#### Task directions
Transcribe exactly everything in the data below from the line containing "Frame 65, 16.8 h" down to the line containing "Frame 82, 21.0 h", both lines included and nothing further.

#### Raw data

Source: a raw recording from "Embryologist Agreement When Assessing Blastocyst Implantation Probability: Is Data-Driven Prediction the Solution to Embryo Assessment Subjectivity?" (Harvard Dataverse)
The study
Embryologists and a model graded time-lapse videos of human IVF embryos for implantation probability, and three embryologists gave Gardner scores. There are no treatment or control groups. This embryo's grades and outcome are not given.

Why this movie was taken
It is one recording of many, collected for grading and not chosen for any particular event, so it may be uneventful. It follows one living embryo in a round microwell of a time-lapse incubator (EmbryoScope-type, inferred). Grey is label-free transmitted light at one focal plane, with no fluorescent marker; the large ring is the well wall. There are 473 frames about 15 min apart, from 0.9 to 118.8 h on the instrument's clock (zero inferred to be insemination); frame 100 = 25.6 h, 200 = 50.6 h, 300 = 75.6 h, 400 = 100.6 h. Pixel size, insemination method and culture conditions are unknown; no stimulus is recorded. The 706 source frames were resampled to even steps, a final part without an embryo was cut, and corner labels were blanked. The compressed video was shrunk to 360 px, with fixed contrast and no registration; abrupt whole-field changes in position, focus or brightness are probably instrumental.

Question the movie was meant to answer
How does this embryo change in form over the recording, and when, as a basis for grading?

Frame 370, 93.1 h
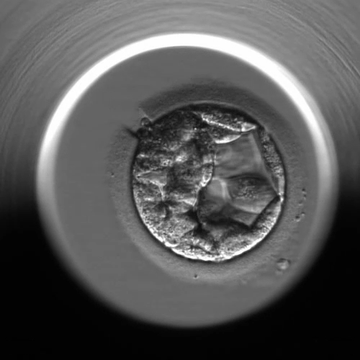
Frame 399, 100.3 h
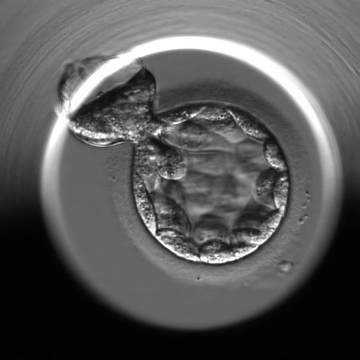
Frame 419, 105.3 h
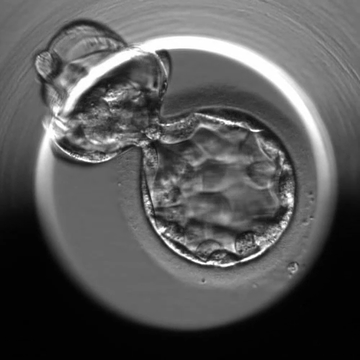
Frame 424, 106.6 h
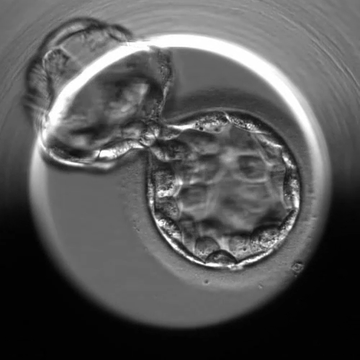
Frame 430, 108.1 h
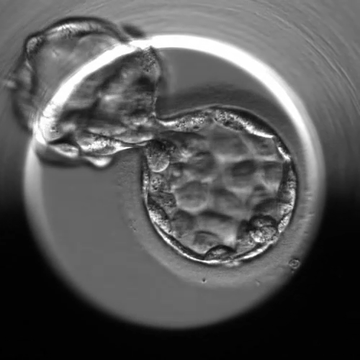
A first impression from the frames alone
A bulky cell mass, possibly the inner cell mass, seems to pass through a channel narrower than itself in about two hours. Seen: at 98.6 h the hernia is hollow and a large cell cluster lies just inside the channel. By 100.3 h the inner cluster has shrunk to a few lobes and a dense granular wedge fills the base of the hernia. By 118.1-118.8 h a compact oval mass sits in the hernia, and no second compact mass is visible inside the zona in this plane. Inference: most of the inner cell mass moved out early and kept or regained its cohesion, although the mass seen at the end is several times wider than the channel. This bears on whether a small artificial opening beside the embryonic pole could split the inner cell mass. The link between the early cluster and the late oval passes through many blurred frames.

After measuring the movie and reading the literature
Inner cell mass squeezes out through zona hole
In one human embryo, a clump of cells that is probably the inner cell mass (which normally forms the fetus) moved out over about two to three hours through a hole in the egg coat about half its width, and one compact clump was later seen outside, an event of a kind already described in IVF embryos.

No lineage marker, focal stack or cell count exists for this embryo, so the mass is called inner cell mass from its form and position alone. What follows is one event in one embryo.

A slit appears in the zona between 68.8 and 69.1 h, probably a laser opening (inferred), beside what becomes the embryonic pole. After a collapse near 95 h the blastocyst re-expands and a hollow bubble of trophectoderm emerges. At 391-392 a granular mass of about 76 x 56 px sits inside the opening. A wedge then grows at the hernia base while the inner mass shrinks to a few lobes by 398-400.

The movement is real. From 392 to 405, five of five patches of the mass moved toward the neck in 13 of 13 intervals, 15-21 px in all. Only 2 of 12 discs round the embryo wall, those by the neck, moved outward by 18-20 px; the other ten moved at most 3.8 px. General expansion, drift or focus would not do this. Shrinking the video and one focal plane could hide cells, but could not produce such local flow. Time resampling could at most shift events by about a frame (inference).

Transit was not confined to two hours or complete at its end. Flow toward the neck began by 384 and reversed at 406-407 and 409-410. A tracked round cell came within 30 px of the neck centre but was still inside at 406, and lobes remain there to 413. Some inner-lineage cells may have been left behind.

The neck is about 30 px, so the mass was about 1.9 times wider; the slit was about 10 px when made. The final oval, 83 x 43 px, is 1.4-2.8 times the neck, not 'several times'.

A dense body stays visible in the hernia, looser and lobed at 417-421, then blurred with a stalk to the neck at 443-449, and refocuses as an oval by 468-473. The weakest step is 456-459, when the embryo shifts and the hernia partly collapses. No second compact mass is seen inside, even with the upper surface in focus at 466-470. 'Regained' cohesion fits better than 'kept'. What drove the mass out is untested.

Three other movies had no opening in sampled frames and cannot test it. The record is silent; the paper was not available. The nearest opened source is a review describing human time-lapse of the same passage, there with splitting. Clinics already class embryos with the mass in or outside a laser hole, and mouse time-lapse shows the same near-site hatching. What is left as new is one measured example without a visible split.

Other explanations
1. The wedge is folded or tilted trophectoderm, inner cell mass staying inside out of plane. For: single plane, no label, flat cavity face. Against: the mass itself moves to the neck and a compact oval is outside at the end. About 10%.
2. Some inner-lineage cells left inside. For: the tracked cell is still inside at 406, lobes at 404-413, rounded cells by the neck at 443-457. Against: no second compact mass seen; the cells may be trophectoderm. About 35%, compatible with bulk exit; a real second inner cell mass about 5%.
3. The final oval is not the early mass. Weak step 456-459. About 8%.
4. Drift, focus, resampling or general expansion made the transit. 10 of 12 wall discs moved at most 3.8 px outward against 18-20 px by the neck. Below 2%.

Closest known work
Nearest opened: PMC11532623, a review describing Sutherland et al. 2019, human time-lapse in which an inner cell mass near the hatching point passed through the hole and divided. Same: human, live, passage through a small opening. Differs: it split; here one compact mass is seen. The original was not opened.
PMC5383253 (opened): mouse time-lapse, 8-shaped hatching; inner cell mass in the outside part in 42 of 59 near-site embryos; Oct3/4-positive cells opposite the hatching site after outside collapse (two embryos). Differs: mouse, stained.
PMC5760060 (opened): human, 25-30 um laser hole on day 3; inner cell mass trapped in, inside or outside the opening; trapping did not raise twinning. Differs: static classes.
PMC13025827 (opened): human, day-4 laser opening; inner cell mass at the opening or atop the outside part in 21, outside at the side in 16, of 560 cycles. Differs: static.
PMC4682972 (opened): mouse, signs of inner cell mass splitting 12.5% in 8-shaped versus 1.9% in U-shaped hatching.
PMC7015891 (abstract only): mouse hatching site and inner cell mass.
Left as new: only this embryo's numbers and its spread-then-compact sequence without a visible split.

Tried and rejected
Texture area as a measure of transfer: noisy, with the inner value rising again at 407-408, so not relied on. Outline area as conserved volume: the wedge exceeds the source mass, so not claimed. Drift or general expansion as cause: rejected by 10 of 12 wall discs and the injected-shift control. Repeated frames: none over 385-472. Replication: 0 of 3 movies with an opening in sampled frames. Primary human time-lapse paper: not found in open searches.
==
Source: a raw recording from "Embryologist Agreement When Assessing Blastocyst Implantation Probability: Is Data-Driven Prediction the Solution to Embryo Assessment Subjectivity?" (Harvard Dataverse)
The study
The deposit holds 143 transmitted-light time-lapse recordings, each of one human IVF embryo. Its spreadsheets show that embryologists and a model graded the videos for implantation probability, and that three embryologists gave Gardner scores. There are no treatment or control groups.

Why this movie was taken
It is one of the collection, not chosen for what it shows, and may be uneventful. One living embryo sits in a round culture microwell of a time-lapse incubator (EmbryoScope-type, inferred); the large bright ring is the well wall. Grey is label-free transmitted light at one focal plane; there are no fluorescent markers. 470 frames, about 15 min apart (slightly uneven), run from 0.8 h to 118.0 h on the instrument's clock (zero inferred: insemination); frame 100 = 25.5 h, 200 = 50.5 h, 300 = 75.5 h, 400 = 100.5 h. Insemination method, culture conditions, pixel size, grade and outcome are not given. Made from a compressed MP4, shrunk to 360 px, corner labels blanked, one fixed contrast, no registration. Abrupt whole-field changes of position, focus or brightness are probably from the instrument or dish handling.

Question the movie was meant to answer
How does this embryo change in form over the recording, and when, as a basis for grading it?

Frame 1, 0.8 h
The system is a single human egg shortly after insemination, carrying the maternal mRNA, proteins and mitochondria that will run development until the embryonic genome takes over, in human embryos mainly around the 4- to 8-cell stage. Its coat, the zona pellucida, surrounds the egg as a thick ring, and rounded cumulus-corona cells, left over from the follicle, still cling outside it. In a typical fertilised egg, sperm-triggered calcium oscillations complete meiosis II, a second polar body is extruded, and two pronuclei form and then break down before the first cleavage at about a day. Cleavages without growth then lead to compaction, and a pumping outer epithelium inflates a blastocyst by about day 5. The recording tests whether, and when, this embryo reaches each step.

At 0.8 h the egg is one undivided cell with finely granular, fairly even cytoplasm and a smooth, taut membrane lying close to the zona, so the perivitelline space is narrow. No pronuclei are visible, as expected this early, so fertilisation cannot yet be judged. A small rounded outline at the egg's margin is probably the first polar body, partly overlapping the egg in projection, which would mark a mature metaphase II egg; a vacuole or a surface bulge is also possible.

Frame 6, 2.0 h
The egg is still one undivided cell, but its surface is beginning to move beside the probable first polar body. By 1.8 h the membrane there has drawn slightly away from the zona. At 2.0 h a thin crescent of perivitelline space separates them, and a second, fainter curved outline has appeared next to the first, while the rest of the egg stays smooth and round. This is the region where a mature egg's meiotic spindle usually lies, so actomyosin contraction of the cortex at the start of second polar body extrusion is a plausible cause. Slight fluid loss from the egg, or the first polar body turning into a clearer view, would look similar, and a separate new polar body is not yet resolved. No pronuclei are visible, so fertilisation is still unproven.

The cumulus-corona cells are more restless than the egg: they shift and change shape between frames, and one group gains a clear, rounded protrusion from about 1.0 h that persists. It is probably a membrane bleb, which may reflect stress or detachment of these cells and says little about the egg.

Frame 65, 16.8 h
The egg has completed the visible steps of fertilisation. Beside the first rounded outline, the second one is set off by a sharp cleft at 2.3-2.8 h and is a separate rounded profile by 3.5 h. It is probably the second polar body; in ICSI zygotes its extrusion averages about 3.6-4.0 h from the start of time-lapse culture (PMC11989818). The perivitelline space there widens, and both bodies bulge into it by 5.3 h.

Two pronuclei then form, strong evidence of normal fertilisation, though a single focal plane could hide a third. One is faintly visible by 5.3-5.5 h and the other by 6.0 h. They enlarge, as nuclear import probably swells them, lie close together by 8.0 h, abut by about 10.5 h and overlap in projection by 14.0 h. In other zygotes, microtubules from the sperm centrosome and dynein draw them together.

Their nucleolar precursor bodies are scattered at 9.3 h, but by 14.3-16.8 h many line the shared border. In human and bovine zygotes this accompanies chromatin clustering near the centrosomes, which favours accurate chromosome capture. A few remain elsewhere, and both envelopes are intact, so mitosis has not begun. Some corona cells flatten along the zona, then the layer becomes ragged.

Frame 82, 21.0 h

#### Finished exercise
Frame 65, 16.8 h
The egg has completed the visible steps of fertilisation. Beside the first rounded outline, the second one is set off by a sharp cleft at 2.3-2.8 h and is a separate rounded profile by 3.5 h. It is probably the second polar body; in ICSI zygotes its extrusion averages about 3.6-4.0 h from the start of time-lapse culture (PMC11989818). The perivitelline space there widens, and both bodies bulge into it by 5.3 h.

Two pronuclei then form, strong evidence of normal fertilisation, though a single focal plane could hide a third. One is faintly visible by 5.3-5.5 h and the other by 6.0 h. They enlarge, as nuclear import probably swells them, lie close together by 8.0 h, abut by about 10.5 h and overlap in projection by 14.0 h. In other zygotes, microtubules from the sperm centrosome and dynein draw them together.

Their nucleolar precursor bodies are scattered at 9.3 h, but by 14.3-16.8 h many line the shared border. In human and bovine zygotes this accompanies chromatin clustering near the centrosomes, which favours accurate chromosome capture. A few remain elsewhere, and both envelopes are intact, so mitosis has not begun. Some corona cells flatten along the zona, then the layer becomes ragged.

Frame 82, 21.0 h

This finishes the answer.